(Stored items from a collection)
◇ ◇ ◇ ◇ ◇ ◇ ◇
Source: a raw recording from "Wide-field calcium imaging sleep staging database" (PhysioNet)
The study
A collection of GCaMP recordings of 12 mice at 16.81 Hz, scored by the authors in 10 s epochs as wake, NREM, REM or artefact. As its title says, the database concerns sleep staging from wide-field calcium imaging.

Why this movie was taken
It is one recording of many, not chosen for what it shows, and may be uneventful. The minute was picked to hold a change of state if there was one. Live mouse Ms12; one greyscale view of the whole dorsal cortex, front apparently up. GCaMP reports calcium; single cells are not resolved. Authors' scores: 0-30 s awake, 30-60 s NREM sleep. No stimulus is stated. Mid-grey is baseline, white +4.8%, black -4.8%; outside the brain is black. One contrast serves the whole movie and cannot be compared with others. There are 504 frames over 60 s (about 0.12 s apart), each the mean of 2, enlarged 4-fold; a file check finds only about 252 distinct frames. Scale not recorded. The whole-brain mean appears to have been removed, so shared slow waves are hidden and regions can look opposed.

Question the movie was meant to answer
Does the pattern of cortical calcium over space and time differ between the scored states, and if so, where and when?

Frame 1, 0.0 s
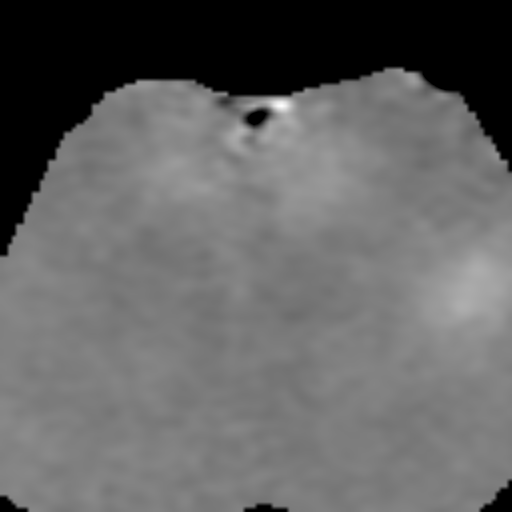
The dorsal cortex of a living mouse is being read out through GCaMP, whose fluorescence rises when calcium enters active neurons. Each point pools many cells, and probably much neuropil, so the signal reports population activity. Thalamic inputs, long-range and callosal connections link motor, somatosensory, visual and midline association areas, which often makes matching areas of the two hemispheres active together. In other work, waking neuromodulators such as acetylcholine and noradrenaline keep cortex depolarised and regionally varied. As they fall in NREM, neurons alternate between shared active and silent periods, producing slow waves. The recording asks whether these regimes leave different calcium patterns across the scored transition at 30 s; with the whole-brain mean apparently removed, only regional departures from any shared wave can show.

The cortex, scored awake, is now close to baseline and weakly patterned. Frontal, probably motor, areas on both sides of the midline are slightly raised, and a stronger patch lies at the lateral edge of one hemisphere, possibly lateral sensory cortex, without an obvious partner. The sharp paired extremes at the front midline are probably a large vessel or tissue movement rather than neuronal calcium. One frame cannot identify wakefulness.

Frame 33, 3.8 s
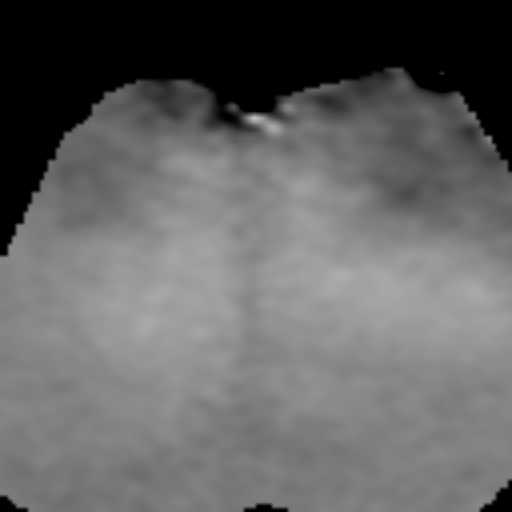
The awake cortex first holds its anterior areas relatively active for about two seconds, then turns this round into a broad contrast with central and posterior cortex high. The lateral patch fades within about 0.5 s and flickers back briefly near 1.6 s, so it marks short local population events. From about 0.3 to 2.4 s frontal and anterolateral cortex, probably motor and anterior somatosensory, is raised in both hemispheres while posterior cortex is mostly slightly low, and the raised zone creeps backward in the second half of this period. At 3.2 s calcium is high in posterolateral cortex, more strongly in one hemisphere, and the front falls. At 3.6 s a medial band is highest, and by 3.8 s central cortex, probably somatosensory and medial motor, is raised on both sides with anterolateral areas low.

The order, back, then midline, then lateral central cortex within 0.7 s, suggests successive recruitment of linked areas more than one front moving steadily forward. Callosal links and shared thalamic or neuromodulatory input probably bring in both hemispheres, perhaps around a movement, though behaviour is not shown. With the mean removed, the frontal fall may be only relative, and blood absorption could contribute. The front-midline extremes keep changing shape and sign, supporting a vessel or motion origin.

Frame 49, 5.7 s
◇ ◇ ◇ ◇ ◇ ◇ ◇
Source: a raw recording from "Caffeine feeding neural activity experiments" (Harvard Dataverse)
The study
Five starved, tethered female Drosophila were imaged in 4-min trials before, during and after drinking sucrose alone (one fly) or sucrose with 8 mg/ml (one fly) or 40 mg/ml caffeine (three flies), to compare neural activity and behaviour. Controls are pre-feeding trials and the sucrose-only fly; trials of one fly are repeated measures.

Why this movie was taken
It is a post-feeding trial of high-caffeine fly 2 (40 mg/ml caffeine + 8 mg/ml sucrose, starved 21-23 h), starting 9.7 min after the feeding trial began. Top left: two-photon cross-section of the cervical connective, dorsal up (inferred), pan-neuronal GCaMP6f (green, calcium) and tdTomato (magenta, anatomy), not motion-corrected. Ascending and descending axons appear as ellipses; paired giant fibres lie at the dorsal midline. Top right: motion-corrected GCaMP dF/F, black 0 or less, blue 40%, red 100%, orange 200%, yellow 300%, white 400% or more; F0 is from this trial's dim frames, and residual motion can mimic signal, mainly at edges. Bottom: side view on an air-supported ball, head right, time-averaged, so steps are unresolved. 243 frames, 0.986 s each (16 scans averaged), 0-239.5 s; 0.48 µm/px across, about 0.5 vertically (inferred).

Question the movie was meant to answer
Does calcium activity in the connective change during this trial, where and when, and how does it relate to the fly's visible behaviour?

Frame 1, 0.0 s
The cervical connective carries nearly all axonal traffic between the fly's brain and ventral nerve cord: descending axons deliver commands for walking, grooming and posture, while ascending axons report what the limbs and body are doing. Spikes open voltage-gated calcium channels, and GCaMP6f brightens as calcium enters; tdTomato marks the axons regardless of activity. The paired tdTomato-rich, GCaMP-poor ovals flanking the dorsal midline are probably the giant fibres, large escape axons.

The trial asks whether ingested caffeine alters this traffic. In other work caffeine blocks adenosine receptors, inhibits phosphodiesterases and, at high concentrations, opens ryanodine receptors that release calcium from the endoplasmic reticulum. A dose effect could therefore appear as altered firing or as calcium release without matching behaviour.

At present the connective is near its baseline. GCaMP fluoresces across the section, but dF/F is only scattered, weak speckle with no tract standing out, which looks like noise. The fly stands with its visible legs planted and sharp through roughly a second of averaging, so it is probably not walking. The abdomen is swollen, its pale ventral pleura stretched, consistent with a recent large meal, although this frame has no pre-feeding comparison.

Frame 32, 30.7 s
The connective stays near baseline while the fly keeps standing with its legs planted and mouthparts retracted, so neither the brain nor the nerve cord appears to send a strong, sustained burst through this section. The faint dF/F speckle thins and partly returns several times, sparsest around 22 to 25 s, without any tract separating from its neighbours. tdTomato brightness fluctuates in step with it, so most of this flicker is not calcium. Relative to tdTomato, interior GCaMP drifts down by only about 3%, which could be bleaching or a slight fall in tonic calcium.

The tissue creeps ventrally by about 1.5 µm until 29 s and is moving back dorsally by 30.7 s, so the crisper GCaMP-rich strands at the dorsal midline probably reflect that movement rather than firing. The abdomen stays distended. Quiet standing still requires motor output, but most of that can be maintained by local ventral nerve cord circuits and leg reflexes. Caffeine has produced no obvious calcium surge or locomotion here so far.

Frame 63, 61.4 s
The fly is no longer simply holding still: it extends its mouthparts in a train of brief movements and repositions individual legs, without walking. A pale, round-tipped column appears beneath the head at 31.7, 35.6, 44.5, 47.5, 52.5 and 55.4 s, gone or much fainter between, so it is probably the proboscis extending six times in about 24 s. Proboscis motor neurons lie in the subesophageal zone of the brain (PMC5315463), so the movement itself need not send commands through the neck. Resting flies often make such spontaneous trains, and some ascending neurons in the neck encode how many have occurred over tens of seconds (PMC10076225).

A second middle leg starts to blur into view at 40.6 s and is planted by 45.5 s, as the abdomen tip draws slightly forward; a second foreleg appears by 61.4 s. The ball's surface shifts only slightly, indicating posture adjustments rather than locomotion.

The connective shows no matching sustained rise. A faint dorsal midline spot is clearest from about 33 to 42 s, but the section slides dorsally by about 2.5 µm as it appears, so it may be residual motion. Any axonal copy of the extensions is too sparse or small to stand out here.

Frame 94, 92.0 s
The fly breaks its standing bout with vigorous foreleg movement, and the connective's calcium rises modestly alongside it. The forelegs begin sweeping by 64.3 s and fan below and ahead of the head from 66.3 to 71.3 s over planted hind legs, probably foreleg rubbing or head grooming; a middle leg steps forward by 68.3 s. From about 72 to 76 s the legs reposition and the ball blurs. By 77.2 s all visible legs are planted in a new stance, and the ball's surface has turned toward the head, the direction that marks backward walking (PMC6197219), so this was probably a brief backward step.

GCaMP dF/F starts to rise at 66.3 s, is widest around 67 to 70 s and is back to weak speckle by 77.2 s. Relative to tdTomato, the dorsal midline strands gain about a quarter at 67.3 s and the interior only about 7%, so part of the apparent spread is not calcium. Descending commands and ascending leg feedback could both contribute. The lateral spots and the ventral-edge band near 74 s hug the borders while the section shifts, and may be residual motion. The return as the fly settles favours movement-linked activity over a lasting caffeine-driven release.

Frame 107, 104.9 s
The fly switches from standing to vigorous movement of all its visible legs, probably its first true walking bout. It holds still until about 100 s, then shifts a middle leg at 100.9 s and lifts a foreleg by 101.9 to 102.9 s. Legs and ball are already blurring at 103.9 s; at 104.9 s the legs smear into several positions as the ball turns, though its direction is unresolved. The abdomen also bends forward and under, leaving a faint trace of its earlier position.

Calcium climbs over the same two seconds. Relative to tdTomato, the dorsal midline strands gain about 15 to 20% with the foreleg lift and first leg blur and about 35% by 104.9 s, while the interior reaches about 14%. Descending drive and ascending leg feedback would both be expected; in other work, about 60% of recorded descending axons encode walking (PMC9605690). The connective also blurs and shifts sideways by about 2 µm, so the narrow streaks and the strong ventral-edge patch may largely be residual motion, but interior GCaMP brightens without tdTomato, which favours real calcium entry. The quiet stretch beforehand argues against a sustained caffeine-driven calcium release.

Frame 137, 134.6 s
◇ ◇ ◇ ◇ ◇ ◇ ◇
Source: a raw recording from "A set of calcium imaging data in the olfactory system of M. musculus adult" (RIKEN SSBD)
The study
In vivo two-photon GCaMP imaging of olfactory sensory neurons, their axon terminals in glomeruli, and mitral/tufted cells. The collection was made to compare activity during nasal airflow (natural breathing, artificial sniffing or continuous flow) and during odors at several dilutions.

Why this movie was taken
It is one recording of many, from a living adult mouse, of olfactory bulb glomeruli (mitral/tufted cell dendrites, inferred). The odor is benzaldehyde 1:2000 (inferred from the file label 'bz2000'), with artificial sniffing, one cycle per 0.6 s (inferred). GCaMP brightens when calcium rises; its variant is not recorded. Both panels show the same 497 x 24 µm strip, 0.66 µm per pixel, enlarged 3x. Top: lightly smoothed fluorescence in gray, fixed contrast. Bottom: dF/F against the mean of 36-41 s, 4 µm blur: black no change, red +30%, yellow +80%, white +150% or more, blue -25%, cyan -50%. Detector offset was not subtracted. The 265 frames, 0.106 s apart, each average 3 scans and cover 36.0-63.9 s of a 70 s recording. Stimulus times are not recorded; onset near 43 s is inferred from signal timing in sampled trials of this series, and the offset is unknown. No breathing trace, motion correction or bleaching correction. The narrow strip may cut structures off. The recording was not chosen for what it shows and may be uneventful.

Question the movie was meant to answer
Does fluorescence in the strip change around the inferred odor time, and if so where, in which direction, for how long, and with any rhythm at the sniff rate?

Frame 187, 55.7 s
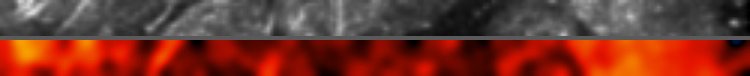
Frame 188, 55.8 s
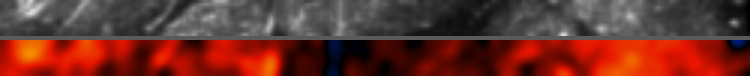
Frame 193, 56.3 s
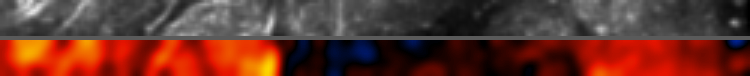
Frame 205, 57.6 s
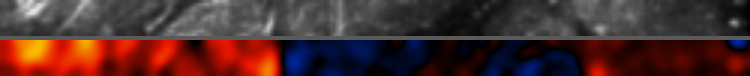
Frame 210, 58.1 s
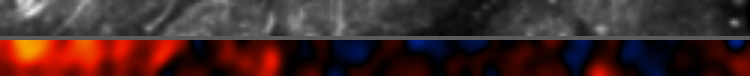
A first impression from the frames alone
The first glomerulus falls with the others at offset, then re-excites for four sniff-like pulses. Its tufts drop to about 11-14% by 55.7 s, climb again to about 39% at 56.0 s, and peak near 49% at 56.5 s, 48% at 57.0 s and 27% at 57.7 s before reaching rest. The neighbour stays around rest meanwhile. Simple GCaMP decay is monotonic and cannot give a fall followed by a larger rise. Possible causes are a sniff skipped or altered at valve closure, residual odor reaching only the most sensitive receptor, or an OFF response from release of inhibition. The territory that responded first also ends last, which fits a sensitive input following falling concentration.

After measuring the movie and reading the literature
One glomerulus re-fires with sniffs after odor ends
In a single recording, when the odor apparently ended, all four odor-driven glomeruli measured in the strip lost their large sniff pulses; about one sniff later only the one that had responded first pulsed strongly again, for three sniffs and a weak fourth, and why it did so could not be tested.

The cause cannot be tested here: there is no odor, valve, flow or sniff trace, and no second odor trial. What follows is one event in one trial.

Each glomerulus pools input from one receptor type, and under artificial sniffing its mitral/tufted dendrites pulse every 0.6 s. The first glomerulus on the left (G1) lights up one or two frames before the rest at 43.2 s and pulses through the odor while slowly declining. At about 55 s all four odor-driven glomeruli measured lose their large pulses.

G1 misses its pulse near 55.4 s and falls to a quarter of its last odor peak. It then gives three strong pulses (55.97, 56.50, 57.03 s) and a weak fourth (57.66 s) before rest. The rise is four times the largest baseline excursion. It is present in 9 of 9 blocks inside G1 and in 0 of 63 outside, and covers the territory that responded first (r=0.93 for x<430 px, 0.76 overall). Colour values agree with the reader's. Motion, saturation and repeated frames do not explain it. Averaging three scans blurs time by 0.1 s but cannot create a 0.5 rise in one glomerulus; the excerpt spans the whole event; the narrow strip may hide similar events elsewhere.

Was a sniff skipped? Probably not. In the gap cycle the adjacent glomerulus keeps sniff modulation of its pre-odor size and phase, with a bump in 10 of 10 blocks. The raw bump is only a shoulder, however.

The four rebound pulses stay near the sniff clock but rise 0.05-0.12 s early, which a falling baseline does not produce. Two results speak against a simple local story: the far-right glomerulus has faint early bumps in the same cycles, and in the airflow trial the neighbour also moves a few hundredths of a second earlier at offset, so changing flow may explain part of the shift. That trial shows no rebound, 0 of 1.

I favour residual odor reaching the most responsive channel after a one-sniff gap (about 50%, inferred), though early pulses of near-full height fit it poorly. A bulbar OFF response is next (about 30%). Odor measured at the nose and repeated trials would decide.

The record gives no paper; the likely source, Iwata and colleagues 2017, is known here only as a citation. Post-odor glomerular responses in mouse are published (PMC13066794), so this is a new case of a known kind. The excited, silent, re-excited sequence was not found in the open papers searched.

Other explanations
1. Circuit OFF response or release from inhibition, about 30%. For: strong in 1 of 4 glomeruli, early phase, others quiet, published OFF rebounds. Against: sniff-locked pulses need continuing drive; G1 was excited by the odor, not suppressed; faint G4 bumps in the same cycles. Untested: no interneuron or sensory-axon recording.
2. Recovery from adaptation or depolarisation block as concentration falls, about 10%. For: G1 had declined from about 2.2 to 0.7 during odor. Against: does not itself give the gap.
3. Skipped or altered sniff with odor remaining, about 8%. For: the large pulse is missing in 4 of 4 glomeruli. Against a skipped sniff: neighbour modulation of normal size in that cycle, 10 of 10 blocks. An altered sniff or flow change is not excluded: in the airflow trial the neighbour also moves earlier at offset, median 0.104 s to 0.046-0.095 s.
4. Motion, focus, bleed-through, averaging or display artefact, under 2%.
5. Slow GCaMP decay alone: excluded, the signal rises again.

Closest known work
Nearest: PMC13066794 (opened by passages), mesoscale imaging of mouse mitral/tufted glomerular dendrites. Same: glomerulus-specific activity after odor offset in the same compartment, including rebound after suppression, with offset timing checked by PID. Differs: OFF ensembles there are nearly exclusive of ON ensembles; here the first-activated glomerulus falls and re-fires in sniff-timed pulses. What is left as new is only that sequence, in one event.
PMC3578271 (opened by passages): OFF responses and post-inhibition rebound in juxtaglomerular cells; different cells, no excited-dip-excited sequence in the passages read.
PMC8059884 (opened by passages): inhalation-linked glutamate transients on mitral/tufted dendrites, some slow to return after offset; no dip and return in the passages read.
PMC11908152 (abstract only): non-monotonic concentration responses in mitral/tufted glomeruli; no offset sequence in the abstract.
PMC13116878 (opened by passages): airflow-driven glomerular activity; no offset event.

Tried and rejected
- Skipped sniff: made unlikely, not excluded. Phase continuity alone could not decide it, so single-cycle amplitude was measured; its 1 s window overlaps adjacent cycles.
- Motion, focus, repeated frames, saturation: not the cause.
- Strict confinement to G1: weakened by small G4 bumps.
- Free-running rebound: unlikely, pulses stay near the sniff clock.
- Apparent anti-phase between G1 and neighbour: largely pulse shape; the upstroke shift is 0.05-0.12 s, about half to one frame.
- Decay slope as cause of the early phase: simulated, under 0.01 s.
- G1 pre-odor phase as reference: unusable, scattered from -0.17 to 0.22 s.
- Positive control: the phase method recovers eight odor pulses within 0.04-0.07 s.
◇ ◇ ◇ ◇ ◇ ◇ ◇
→ About this exercise
Out of the records above, please copy exactly the lines from the line with "Frame 187, 55.7 s" up to and including the line with "Frame 210, 58.1 s", minus the pictures.

→ Written solution
Frame 187, 55.7 s
Frame 188, 55.8 s
Frame 193, 56.3 s
Frame 205, 57.6 s
Frame 210, 58.1 s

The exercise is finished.